Домна Платоновна горько-прегорько заплакала.

– Курьерша одна моя знакомая, – начала она, утираючи слезы, – жила в Лопатине доме, на Невском, и пристал к ней этот пленный турка Испулатка. Она за него меня и просит: «Домна Платоновна! определи, – говорит, – хоть ты его, черта, к какому-нибудь месту!» – «Куда ж, – думаю, – турку определить? Кроме как куда-нибудь арапом, никуда его не определишь» – и нашла я ему арапскую должность. Нашла, и прихожу, и говорю: «Так и так, – говорю, – иди и определяйся».

Тут они и затеяли могарычи пить, потому что он уже своей поганой веры избавился, крестился и мог вино пить.

«Не хочу я, – говорю, – ничего», ну, только, однако, выпила. Этакой уж у меня характер глупый, что всегда я попервоначалу скажу «нет», а потом выпью. Так и тут: выпила и осатанела, и у нее, у этой курьерши, легла с нею на постели.

– Ну-с?

– Ну, вот тебе и все, а нынче зашиваюсь.

– Как зашиваетесь?

– А так, что если где уж придется неминуючи ночевать, то я совсем с ногами, вроде как в мешок, и зашиваюсь. И даже так тебе скажу, что и совсем на сон свой подлый не надеясь, я даже и постоянно нынче на ночь зашиваюсь.

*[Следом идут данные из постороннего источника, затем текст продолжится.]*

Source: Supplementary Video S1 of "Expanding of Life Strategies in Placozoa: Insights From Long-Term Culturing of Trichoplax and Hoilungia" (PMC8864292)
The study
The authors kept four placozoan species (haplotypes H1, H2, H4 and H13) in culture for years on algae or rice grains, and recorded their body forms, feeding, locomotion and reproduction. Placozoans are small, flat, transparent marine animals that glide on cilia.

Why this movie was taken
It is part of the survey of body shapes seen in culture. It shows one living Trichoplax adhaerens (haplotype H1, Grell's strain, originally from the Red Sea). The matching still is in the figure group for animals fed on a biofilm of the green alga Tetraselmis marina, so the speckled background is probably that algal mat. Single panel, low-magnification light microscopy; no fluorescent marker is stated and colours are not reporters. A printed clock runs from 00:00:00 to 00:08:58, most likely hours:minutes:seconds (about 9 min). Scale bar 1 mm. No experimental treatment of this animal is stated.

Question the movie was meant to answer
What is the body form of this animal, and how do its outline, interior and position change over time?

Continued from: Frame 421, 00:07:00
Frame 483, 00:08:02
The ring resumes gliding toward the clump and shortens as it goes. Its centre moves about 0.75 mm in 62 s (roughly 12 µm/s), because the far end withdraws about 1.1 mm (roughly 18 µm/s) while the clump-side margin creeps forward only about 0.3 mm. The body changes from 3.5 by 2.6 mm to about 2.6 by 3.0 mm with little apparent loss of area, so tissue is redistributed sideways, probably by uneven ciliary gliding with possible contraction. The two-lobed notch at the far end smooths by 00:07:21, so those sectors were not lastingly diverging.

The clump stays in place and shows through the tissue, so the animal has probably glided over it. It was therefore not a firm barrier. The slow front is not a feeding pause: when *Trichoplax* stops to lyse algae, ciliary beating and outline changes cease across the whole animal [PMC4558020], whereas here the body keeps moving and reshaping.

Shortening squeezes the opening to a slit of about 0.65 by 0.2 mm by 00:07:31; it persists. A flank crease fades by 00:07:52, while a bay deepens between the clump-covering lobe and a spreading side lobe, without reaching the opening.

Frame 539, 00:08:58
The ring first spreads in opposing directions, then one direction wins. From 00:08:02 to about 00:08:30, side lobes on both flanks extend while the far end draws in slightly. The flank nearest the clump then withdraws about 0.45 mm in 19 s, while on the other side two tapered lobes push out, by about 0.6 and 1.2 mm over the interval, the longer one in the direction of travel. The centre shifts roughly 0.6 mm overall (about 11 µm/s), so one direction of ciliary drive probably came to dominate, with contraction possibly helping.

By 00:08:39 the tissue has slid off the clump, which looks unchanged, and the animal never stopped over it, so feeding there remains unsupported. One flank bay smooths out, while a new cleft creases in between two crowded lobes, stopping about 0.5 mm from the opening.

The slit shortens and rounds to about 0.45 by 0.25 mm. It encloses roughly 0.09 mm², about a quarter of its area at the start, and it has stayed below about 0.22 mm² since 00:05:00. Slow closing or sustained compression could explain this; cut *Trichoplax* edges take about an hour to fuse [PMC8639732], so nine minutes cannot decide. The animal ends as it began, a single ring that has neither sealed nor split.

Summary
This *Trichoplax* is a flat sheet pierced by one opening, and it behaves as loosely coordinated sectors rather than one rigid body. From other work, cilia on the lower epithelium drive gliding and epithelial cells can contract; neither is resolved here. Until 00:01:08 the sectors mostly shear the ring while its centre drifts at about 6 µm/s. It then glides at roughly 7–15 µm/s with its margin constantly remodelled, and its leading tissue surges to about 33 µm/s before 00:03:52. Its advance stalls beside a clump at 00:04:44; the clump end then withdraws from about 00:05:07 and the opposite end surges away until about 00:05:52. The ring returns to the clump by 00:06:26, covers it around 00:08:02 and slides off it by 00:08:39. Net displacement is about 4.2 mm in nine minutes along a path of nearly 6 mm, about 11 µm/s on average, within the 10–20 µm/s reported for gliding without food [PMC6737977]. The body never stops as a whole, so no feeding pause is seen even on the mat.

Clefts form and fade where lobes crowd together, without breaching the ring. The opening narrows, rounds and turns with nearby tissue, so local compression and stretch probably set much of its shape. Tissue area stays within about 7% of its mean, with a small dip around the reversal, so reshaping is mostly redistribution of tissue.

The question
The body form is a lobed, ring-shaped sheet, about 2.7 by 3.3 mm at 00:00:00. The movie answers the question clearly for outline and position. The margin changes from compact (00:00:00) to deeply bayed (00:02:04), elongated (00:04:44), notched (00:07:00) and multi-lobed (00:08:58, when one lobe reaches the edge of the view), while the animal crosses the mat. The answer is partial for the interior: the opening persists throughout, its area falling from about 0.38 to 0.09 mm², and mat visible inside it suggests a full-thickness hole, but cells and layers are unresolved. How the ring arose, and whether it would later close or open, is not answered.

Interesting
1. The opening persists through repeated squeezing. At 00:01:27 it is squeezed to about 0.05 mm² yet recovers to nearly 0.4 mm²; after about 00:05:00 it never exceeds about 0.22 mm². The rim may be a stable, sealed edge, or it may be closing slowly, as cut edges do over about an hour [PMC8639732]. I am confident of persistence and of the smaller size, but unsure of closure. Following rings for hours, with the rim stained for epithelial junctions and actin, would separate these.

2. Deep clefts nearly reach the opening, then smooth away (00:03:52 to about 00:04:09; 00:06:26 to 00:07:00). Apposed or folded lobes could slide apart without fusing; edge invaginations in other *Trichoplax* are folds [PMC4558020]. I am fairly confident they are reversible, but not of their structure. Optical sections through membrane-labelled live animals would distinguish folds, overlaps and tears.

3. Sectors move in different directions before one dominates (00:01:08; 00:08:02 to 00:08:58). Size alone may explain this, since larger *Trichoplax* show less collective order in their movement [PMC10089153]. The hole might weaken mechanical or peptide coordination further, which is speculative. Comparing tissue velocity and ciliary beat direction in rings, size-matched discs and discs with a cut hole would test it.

Домна Платоновна тяжело вздохнула и опустила свою скорбную голову.

– Вот тебе уж, кажется, и знаю петербургские обстоятельства, а однако что над собой допустила! – произнесла она после долгого раздумья, простилась и пошла к себе на Знаменскую.

Глава седьмая

Через несколько лет привелось мне свезти в одну из временных тифозных больниц одного бедняка. Сложив его на койку, я искал, кому бы его препоручить хоть на малейшую ласку и внимание.

– Старшуй, – говорят.

– Ну, попросите, – прошу, – старшэю.

Входит женщина с отцветшим лицом и отвисшими мешками щек у челюстей.

– Чем, – говорит, – батюшка, служить прикажете?

– Матушка, – восклицаю, – Домна Платоновна?

– Я, сударь, я.

– Как вы здесь?

– Бог так велел.

– Поберегите, – прошу, – моего больного.

– Как своего родного поберегу.

– Что ж ваша торговля?

– А вот моя торговля: землю продать, да небо купить. Решилась я, друг мой, своей торговли. Зайди, – шепчет, – ко мне.

Я зашел. Каморочка сырая, ни мебели, ни шторки, только койка да столик с самоваром и сундучок крашеный.

– Будем, – говорит, – чай пить.

– Нет, – отвечаю, – покорно вас благодарю, некогда.

– Ну так заходи когда другим разом. Я тебе рада, потому я разбита, друг мой, в последняя разбита.

– Что же с вами такое случилось?

– Уста мои этого рассказать не могут, и сердцу моему очень больно, и сделай милость, ты меня не спрашивай.

– И отчего, – говорю, – вы это так вдруг осунулись?